## [Directions]
Retrieve each line that contains the word "underground" from the entries below.

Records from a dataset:
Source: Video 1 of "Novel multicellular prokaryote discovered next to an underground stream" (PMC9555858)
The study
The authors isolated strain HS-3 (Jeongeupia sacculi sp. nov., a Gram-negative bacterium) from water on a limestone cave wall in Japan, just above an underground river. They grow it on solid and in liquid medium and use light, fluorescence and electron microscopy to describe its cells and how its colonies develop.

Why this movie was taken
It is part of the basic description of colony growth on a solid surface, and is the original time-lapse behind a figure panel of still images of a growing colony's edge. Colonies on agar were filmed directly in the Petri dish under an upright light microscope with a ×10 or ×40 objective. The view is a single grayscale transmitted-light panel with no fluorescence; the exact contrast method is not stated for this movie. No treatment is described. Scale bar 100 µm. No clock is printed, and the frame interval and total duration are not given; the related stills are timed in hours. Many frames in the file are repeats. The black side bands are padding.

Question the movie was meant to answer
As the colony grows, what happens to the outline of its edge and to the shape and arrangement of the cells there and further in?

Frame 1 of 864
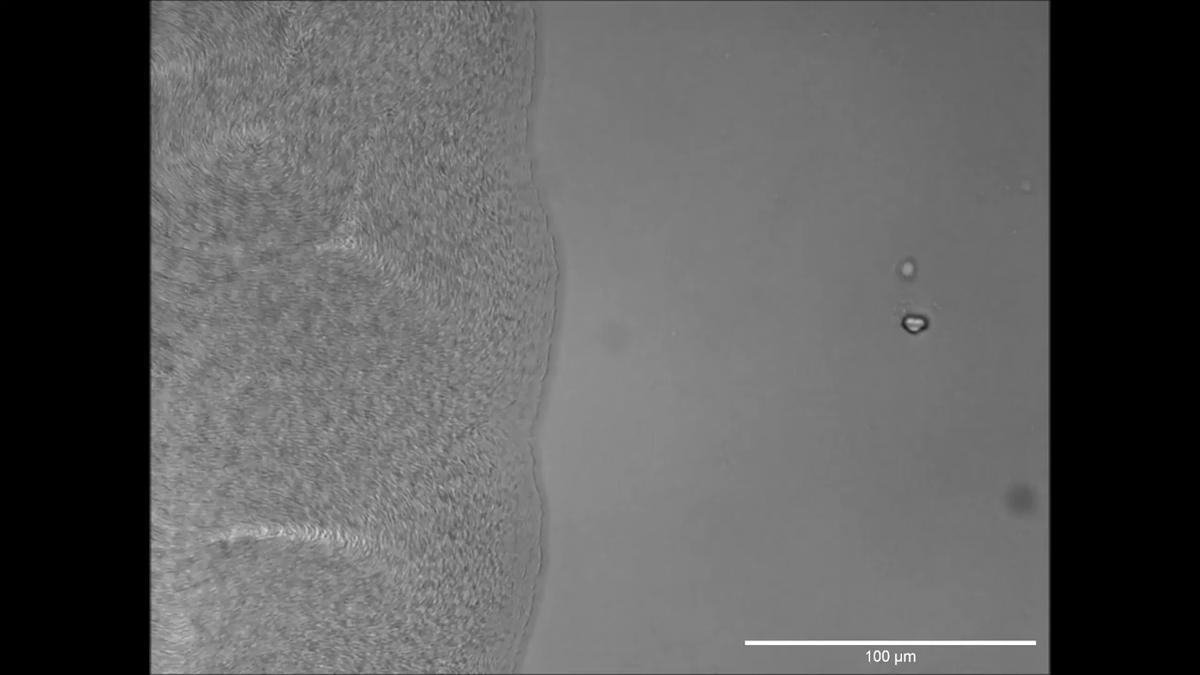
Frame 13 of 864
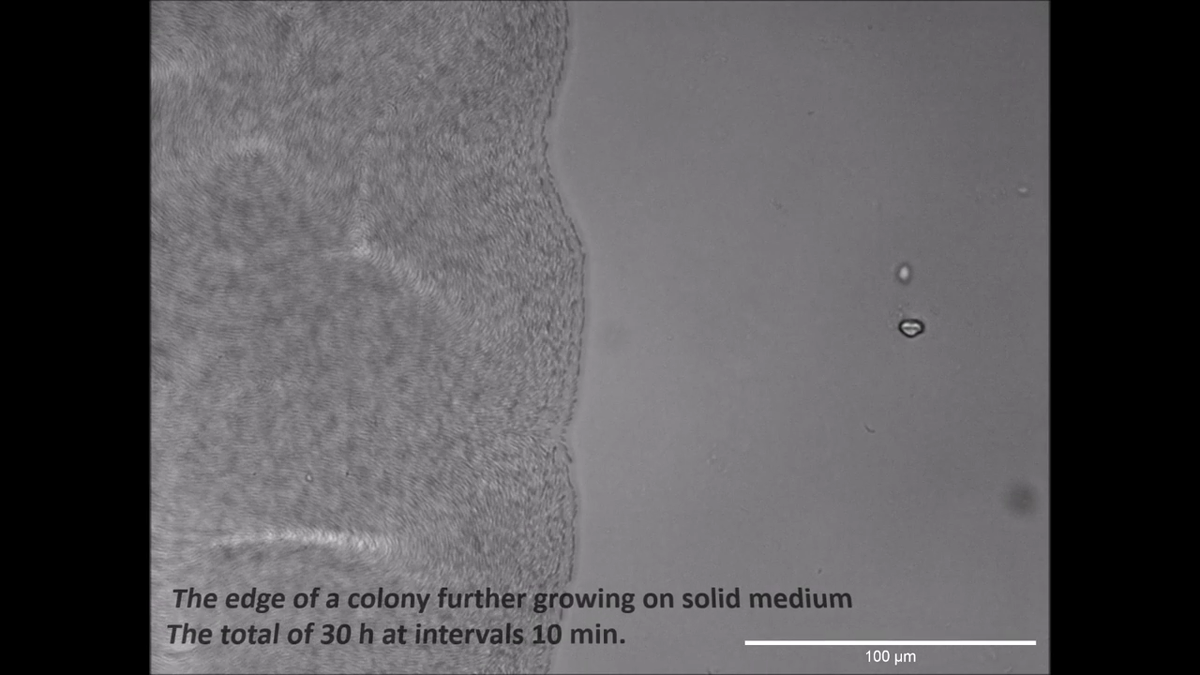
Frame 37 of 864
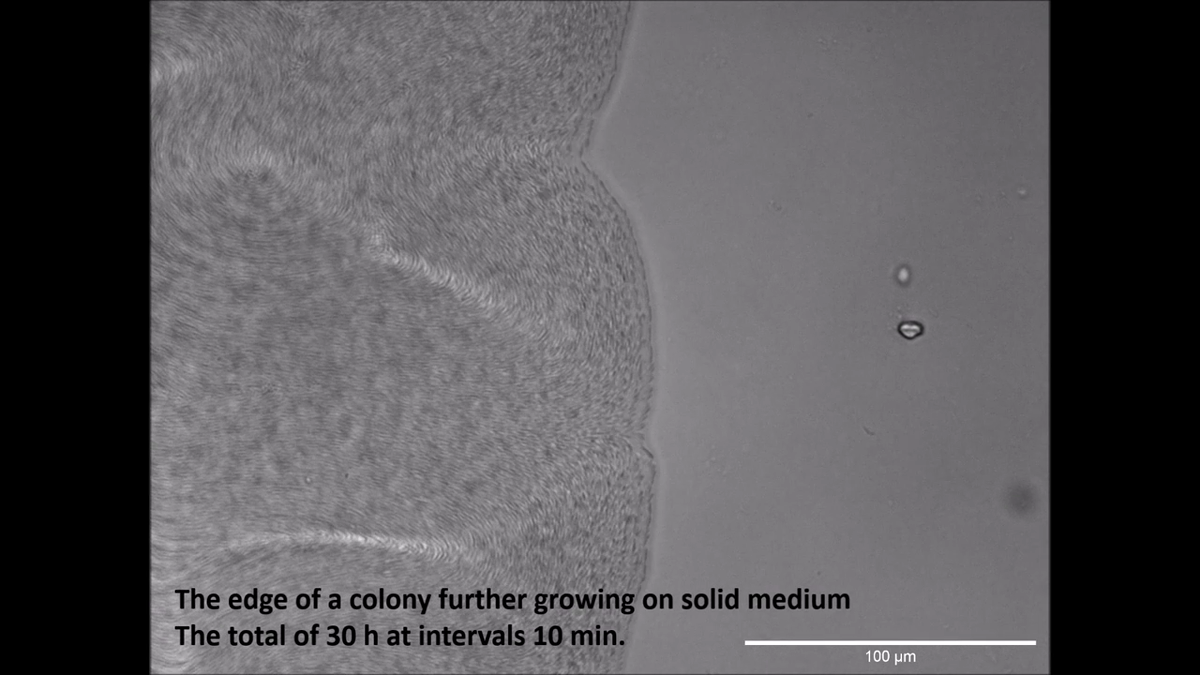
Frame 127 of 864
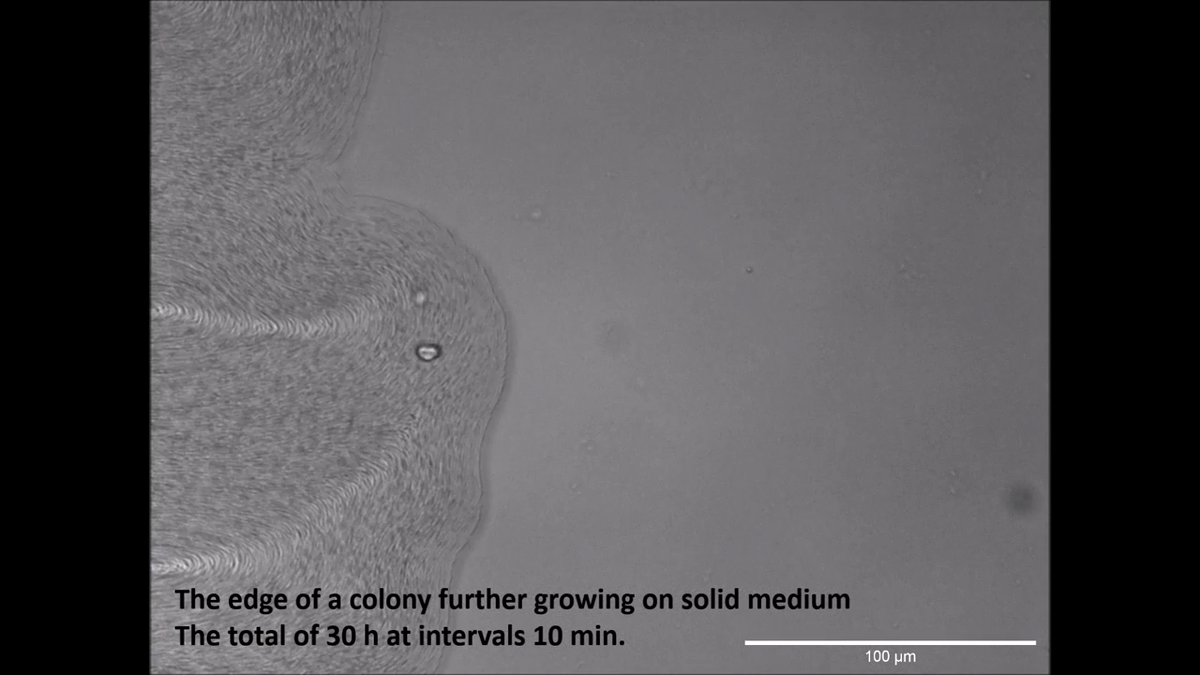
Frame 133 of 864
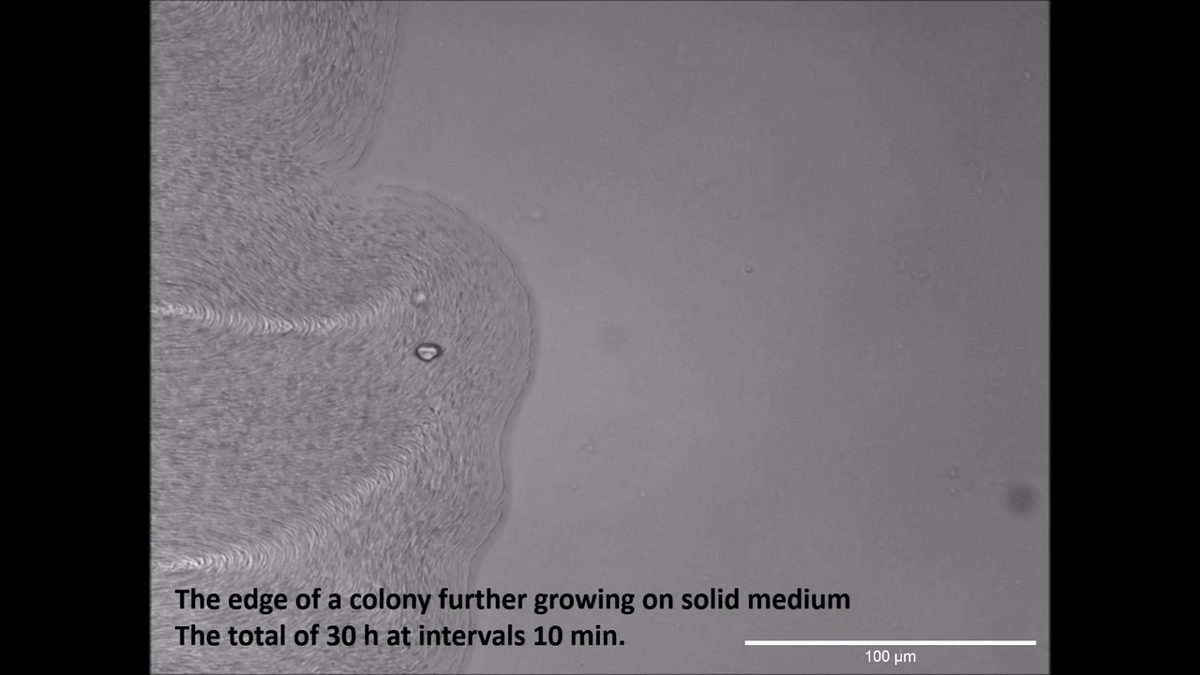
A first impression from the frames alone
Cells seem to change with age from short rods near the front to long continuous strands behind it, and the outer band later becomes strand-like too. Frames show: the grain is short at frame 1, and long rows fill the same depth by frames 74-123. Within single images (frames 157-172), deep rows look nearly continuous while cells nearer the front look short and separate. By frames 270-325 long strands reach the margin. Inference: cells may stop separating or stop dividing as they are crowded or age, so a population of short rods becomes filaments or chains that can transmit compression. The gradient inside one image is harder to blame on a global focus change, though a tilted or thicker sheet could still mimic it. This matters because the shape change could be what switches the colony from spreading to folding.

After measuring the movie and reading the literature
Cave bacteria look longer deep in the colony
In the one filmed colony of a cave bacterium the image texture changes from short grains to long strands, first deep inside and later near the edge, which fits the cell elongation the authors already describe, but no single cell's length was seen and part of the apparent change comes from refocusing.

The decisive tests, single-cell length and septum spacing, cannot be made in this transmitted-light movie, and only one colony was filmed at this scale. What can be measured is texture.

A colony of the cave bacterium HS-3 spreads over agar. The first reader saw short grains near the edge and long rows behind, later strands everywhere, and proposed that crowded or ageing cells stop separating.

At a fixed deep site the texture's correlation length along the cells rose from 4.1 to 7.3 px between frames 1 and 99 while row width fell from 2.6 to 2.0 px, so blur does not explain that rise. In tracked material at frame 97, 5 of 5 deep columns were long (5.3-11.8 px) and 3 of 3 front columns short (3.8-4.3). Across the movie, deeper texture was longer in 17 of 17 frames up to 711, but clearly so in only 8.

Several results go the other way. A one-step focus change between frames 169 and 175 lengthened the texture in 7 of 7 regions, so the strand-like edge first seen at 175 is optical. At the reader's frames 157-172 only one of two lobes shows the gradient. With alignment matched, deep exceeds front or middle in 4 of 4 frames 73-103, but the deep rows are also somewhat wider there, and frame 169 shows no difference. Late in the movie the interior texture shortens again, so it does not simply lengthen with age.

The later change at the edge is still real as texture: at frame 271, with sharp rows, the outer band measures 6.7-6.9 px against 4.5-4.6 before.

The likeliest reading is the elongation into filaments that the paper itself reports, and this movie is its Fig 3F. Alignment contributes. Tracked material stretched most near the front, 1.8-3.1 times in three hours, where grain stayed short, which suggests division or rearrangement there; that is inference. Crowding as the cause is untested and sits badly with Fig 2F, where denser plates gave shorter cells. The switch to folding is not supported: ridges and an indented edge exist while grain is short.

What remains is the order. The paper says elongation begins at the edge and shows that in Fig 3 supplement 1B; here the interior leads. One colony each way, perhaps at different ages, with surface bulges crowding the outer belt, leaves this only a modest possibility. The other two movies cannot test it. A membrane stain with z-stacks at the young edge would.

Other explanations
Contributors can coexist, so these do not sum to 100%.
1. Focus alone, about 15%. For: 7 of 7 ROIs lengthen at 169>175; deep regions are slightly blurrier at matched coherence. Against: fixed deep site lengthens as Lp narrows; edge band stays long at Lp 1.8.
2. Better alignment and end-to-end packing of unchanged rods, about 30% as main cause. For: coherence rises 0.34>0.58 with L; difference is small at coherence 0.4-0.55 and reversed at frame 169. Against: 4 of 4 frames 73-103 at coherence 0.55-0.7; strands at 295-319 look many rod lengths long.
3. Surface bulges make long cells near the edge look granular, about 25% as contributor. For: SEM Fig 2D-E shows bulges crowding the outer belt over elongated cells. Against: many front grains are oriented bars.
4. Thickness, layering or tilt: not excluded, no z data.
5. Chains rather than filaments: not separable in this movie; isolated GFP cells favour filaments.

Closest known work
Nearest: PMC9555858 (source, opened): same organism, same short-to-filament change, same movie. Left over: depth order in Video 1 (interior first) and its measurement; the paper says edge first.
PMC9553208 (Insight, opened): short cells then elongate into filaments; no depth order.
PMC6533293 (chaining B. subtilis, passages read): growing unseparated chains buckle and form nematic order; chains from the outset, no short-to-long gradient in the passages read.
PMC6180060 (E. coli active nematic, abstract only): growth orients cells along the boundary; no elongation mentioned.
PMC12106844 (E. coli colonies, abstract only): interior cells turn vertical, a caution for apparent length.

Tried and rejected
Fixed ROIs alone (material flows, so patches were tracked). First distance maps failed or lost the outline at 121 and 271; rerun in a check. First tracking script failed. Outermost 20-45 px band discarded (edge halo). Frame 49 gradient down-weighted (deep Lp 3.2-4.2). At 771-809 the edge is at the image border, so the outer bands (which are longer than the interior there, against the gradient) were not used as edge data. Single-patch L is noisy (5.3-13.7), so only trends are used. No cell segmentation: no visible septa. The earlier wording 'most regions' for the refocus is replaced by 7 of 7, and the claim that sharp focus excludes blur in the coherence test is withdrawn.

## [Solution for this problem]
Source: Video 1 of "Novel multicellular prokaryote discovered next to an underground stream" (PMC9555858)
The authors isolated strain HS-3 (Jeongeupia sacculi sp. nov., a Gram-negative bacterium) from water on a limestone cave wall in Japan, just above an underground river. They grow it on solid and in liquid medium and use light, fluorescence and electron microscopy to describe its cells and how its colonies develop.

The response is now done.